To identify an outlier, first work out the interquartile range = Q3 – Q1. Then any values less than Q1-1.5IQR or larger than Q3+1.5IQR are outliers.

Outliers are removed from the data set and are not included in a five number summary.

Step 1. Calculate the IQR

There are 11 data values, so n = 11.

Q3 is located at the 3(n+1)/4 position. For n = 11, this is at the 9th position. Therefore Q3 = 21.

Q1 is located at the (n+1)/4 position. For n = 11, this is at the 3rd position. Therefore Q1 = 18.

Therefore IQR = 21 – 18. The interquartile range = 3.

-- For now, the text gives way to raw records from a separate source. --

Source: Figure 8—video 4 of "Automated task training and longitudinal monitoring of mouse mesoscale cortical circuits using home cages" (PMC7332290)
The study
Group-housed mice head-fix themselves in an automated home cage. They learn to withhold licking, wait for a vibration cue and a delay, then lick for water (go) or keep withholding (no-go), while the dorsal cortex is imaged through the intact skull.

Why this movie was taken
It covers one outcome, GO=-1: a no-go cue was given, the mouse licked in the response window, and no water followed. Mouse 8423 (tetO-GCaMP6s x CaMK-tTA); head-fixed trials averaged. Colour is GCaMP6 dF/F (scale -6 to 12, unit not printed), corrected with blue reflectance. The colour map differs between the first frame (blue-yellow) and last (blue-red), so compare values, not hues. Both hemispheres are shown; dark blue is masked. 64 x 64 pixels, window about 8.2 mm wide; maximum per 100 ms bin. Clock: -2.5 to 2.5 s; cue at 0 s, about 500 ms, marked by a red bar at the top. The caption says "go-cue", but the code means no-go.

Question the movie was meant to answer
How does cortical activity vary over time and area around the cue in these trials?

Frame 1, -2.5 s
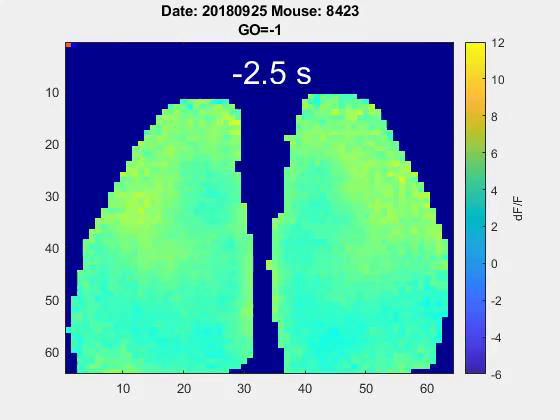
Excitatory neurons across the dorsal cortex of both hemispheres express GCaMP6s, which brightens when spiking and synaptic input raise their calcium. Each pixel therefore pools many cell bodies, dendrites and axons, probably weighted toward the superficial layers. Frontal and motor areas lie toward the narrow end, somatosensory cortex further back and laterally, and retrosplenial and visual areas at the rear. In other work, touch or vibration excites somatosensory cortex through the thalamus, then spreads to motor areas and across the callosum, while frontal-motor circuits help plan or suppress licking. Here a no-go vibration is about to test that route on trials where withholding fails and the mouse licks without reward.

At 2.5 s before the cue, the cortex sits broadly above its dF/F reference, by about 2.4 units on average, with no sharp focus. Signal is higher in frontal and lateral cortex, near 3, including a weak patch in probable somatosensory cortex of one hemisphere, and lower, about 1.5-2, in posterior and medial areas. This roughly bilateral gradient could reflect ongoing sensorimotor activity, such as whisking or posture, or residual blood signal. The printed bar does not match the image hues, so these values assume the map's own blue-to-red scale; taking the maximum of each bin also lifts the baseline, so the offset need not mean activation.

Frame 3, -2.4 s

Step 2. Work out the lower and upper bounds for outliers

The lower bound for identifying outliers is Q1-1.5IQR.

With Q1 = 18 and IQR = 3, the lower bound for outliers is 18-1.5×3. This equals 13.5.

The upper bound for identifying outliers is Q3+1.5IQR.

With Q3 = 21 and IQR = 3, the upper bound for outliers is 21+1.5×3. This equals 25.5.

Therefore any values less than 13.5 or larger than 25.5 are outliers.

Therefore the values of 4 and 30 are both outliers. They are removed from our data.

Outliers are not included in the 5 number summary. However, on a box plot, outliers can be represented by marking their position with a point. These points will be shown plotted at the location of the outlier value, which is outside of the whiskers on the box plot.

In this example, we can see points plotted at 4 and 30 respectively.